*Try it*:
Copy out the data below from the line containing "Frame 50, 04:05:00" to the line containing "Frame 115, 09:30:00", both lines included, with all images left out.

*Source records*:
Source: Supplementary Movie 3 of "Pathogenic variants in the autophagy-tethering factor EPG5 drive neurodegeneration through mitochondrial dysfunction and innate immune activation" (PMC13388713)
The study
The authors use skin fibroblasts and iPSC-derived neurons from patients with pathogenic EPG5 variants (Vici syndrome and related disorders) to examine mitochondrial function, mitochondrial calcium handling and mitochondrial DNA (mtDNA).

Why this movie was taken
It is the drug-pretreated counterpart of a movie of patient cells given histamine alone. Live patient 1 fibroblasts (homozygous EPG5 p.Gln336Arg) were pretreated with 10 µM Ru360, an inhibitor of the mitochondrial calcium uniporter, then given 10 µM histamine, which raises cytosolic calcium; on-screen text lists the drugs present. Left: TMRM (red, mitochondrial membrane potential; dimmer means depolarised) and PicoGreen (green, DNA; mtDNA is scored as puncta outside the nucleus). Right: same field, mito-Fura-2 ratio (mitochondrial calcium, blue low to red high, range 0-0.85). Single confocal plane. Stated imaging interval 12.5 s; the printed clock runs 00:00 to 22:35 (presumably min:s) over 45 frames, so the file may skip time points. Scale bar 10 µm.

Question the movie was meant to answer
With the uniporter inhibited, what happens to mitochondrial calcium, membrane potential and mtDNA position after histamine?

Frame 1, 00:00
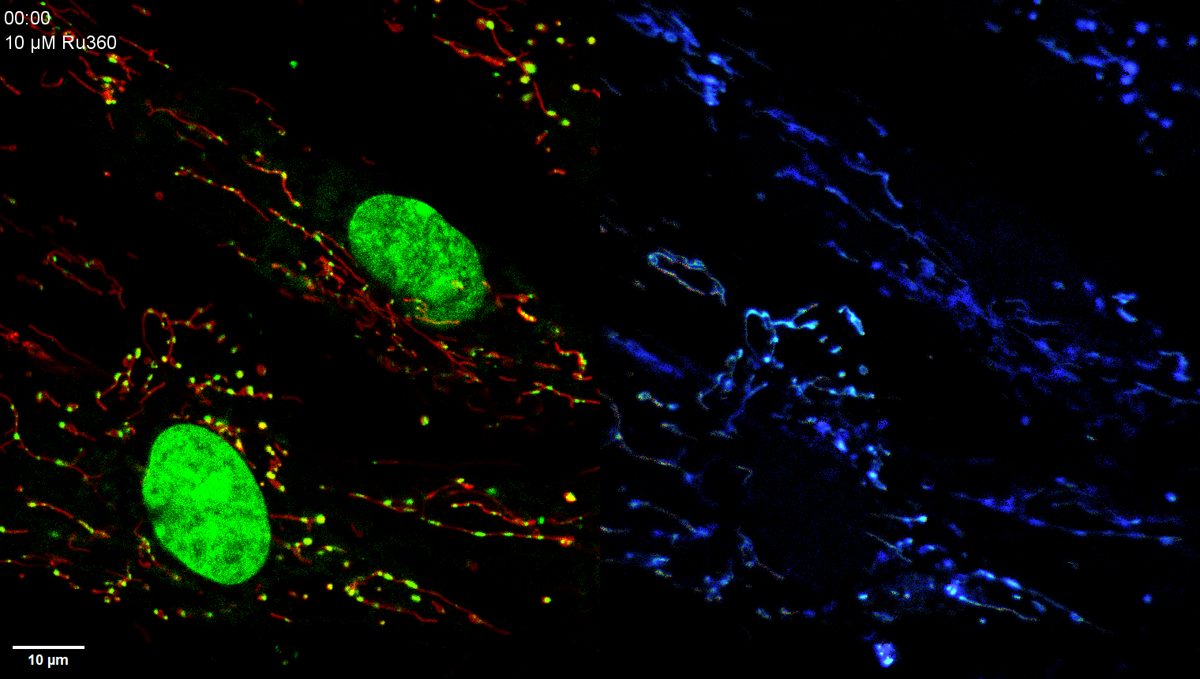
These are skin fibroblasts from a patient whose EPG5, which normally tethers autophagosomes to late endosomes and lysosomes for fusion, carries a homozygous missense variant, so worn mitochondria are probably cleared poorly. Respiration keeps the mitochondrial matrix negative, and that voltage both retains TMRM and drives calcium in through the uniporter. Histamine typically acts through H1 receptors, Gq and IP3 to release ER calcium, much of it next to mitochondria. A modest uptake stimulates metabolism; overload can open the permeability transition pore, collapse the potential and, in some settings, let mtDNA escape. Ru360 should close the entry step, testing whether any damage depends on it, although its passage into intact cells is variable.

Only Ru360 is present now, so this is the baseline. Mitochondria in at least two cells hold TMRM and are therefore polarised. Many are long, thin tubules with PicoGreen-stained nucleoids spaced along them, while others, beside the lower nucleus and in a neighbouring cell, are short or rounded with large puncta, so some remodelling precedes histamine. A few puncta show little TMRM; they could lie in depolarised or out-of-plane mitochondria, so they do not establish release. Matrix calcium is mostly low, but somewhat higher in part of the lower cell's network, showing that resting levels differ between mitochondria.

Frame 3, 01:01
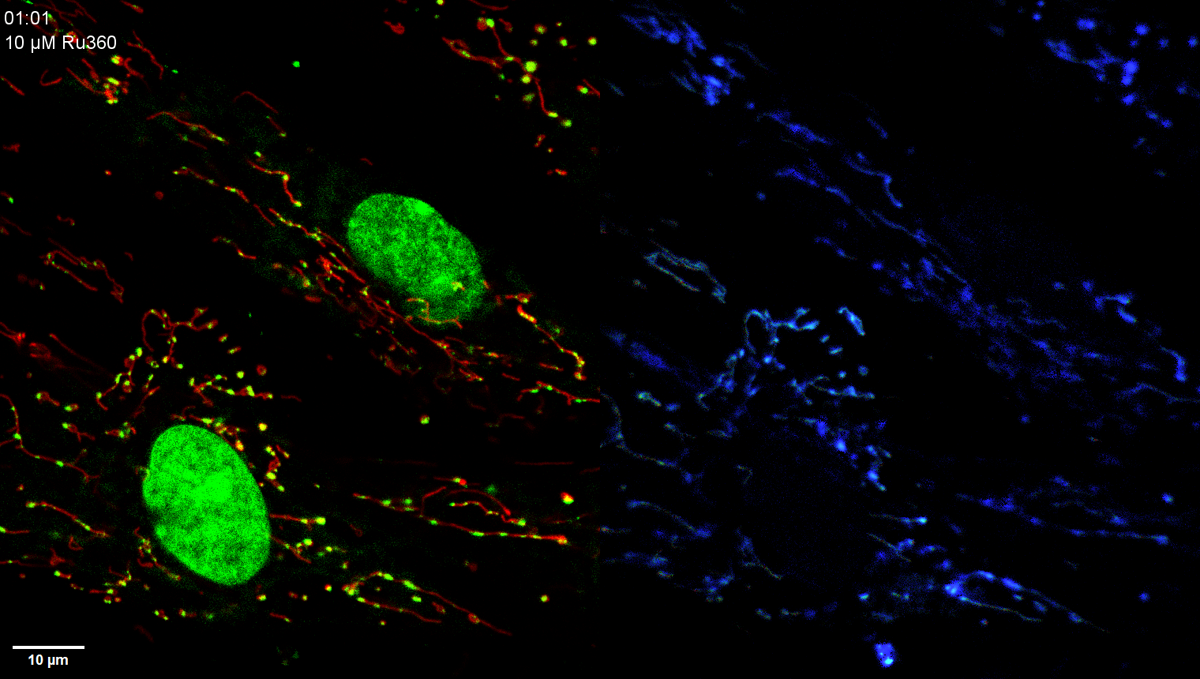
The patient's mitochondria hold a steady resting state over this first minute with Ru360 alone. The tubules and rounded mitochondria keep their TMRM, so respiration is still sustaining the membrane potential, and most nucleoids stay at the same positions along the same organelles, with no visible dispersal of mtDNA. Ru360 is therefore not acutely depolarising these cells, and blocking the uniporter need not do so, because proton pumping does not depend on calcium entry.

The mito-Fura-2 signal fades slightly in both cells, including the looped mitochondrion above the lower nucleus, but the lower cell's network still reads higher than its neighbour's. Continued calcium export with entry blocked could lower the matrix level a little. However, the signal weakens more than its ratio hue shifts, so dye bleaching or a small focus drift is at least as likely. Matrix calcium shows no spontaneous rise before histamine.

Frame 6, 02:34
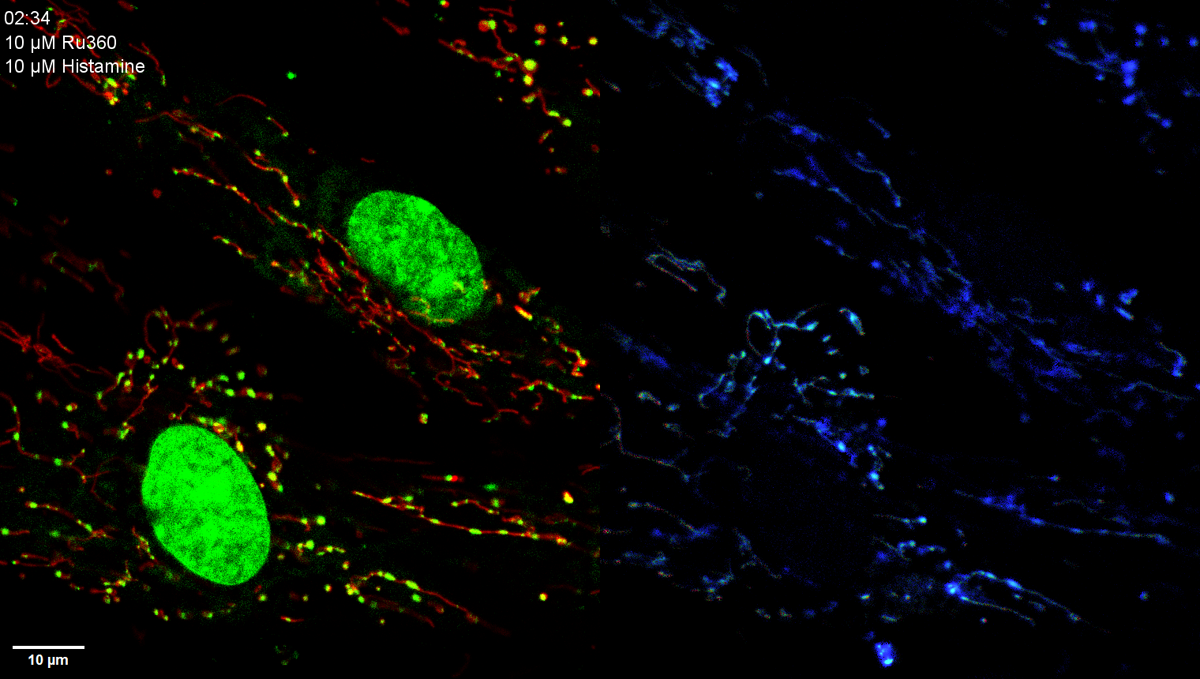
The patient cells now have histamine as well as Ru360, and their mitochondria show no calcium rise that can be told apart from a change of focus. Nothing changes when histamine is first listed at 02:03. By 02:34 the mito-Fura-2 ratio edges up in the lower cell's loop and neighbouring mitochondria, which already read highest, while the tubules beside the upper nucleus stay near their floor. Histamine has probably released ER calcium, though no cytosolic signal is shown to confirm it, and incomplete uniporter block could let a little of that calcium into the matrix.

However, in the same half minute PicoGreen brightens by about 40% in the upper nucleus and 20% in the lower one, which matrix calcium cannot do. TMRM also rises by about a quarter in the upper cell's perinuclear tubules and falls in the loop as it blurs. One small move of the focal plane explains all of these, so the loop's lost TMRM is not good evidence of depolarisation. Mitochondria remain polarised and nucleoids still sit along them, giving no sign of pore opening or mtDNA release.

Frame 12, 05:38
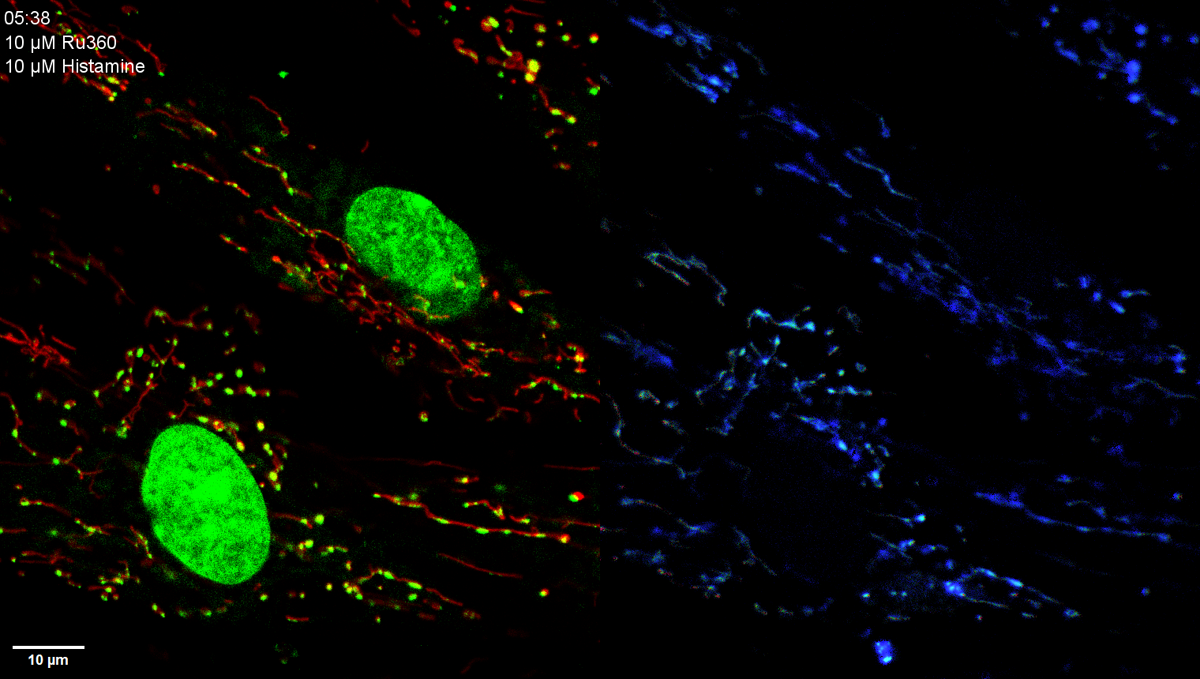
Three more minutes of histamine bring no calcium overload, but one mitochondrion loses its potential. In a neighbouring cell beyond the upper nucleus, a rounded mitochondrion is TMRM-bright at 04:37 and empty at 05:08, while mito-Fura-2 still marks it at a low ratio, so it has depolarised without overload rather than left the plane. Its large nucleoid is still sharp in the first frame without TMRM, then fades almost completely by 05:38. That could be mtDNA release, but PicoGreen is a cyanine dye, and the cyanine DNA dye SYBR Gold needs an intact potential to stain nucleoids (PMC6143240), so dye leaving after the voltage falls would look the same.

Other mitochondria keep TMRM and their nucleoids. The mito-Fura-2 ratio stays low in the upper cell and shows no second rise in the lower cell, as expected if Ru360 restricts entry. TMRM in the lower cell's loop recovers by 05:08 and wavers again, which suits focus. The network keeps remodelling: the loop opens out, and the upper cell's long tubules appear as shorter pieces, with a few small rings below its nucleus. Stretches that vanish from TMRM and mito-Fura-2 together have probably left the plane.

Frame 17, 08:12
...
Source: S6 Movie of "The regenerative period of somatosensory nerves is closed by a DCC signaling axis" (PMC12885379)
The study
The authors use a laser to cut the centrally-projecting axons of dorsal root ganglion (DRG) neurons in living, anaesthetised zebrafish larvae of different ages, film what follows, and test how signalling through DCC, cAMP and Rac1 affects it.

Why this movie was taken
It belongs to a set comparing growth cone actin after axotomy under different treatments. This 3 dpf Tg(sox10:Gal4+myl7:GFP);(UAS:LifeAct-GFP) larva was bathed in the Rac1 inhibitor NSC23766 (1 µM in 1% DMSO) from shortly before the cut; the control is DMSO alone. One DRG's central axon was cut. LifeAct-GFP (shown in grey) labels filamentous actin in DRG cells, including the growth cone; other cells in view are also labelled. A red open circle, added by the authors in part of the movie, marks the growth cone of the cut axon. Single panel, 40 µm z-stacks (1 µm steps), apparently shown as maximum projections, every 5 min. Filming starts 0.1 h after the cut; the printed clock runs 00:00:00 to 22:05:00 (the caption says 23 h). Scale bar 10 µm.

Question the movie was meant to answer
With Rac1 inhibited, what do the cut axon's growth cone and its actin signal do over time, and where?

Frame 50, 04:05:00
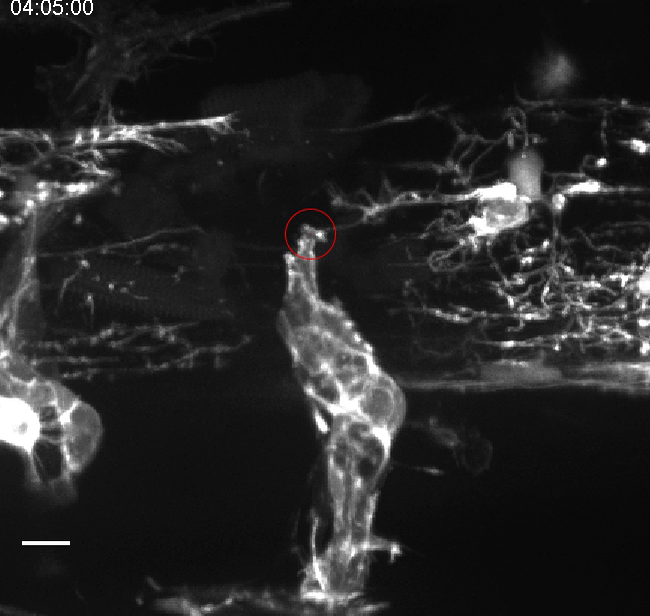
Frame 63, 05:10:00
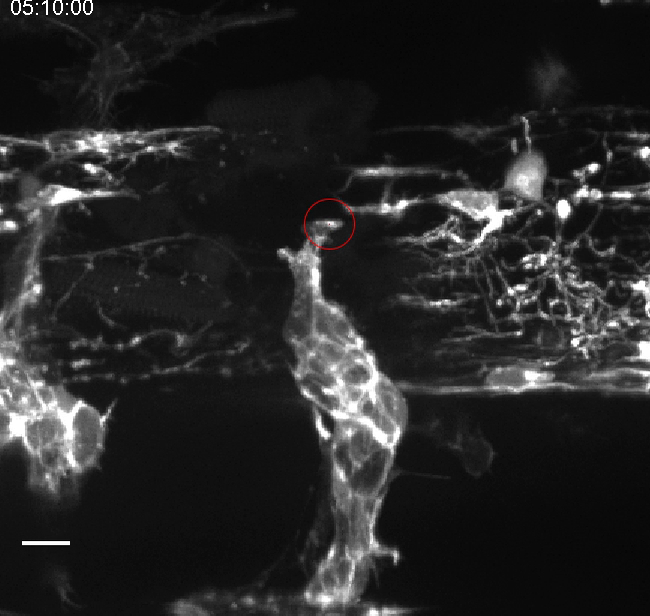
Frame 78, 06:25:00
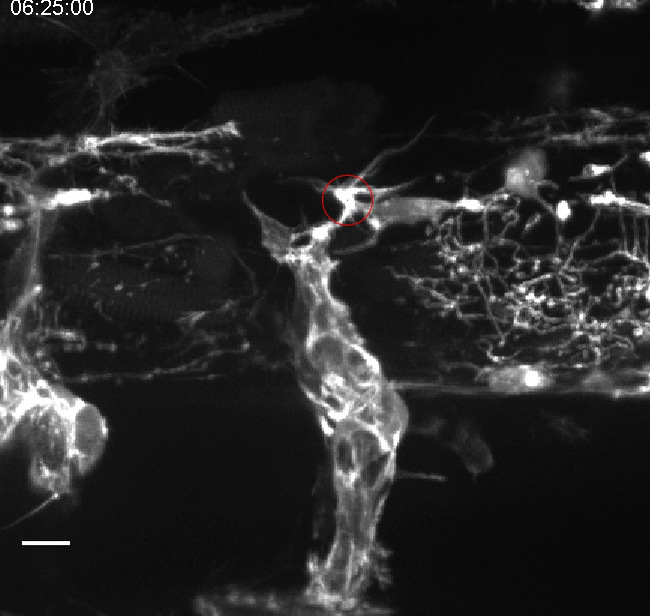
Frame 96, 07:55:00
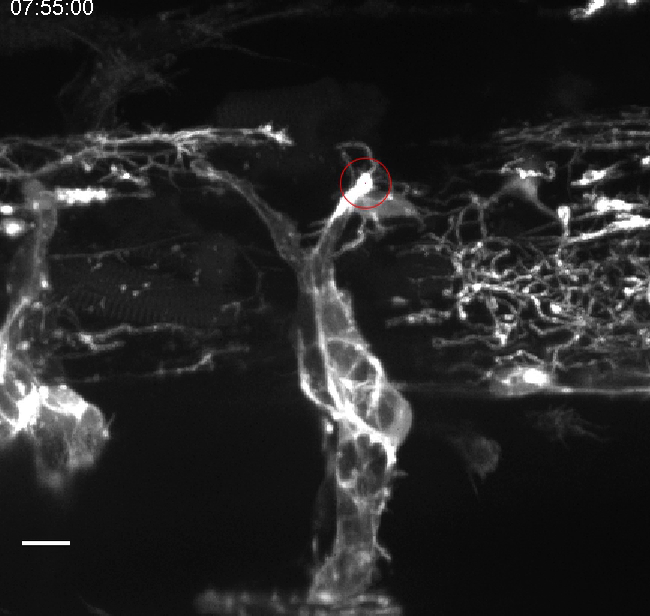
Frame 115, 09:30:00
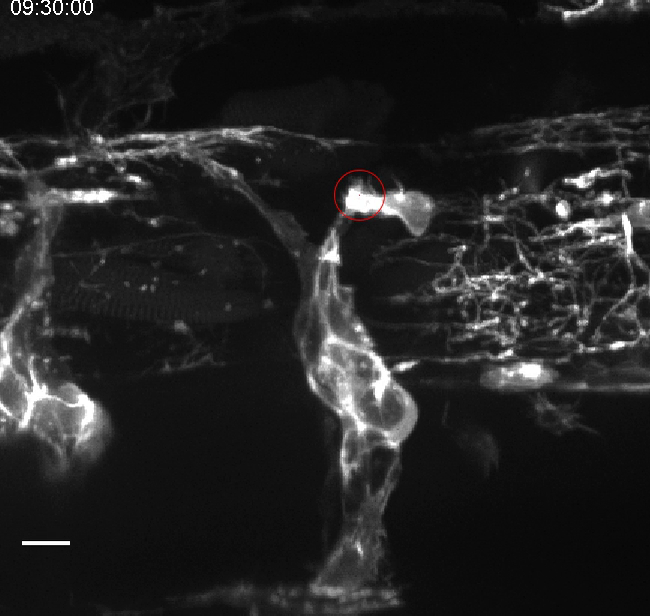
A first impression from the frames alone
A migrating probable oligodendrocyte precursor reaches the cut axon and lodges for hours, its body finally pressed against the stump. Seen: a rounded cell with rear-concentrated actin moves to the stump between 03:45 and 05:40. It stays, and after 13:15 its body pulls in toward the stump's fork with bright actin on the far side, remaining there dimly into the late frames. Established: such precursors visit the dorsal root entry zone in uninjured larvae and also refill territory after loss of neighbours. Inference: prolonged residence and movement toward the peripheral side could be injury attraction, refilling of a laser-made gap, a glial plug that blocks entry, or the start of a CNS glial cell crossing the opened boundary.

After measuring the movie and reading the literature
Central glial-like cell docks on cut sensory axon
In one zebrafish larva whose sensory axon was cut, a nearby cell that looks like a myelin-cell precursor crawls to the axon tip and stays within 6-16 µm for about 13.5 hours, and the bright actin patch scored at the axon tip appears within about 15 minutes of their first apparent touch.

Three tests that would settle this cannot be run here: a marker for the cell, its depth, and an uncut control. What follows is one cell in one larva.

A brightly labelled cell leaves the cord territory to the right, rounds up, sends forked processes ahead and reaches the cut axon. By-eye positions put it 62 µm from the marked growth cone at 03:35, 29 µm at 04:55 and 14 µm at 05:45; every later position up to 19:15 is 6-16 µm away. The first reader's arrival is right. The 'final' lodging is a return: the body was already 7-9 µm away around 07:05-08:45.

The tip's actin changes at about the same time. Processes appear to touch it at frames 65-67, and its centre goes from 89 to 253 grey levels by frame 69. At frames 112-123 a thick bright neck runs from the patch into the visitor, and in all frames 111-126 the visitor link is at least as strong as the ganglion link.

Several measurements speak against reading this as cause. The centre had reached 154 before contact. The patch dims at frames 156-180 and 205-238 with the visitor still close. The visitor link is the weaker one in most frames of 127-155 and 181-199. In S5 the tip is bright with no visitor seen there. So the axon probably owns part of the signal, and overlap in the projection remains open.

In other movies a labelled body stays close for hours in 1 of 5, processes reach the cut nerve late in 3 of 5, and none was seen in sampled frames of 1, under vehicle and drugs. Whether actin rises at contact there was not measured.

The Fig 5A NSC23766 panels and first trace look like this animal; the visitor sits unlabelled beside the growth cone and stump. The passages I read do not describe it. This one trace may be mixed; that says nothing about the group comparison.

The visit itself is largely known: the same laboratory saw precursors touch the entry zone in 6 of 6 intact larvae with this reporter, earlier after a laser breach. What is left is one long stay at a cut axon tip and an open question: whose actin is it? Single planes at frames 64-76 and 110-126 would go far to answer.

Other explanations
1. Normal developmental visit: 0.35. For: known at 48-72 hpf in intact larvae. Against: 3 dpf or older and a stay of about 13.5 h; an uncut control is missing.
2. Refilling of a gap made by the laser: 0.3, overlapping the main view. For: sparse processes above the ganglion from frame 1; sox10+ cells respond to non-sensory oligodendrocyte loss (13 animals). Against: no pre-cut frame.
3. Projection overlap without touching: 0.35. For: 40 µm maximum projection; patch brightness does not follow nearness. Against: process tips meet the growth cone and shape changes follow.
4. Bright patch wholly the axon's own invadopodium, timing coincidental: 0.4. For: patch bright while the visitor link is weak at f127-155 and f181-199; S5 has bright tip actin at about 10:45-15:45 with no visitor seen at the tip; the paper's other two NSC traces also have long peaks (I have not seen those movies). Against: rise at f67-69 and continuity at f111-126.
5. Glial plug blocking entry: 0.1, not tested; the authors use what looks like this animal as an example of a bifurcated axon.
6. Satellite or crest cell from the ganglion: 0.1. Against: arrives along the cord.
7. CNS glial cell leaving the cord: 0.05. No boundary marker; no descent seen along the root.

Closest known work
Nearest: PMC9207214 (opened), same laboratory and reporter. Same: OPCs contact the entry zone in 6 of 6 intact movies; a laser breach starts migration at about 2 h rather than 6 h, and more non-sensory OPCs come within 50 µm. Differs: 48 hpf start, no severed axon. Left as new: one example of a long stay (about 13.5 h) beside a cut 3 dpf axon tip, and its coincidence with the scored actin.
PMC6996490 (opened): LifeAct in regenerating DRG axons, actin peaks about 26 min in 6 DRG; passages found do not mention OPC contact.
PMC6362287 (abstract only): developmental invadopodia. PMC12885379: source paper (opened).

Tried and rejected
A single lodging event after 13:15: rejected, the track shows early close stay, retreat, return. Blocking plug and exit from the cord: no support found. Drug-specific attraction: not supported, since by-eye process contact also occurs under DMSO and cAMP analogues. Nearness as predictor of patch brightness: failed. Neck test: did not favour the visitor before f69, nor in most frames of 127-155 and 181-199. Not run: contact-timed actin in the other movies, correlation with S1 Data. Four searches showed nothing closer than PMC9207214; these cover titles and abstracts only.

*Exercise answer*:
Frame 50, 04:05:00
Frame 63, 05:10:00
Frame 78, 06:25:00
Frame 96, 07:55:00
Frame 115, 09:30:00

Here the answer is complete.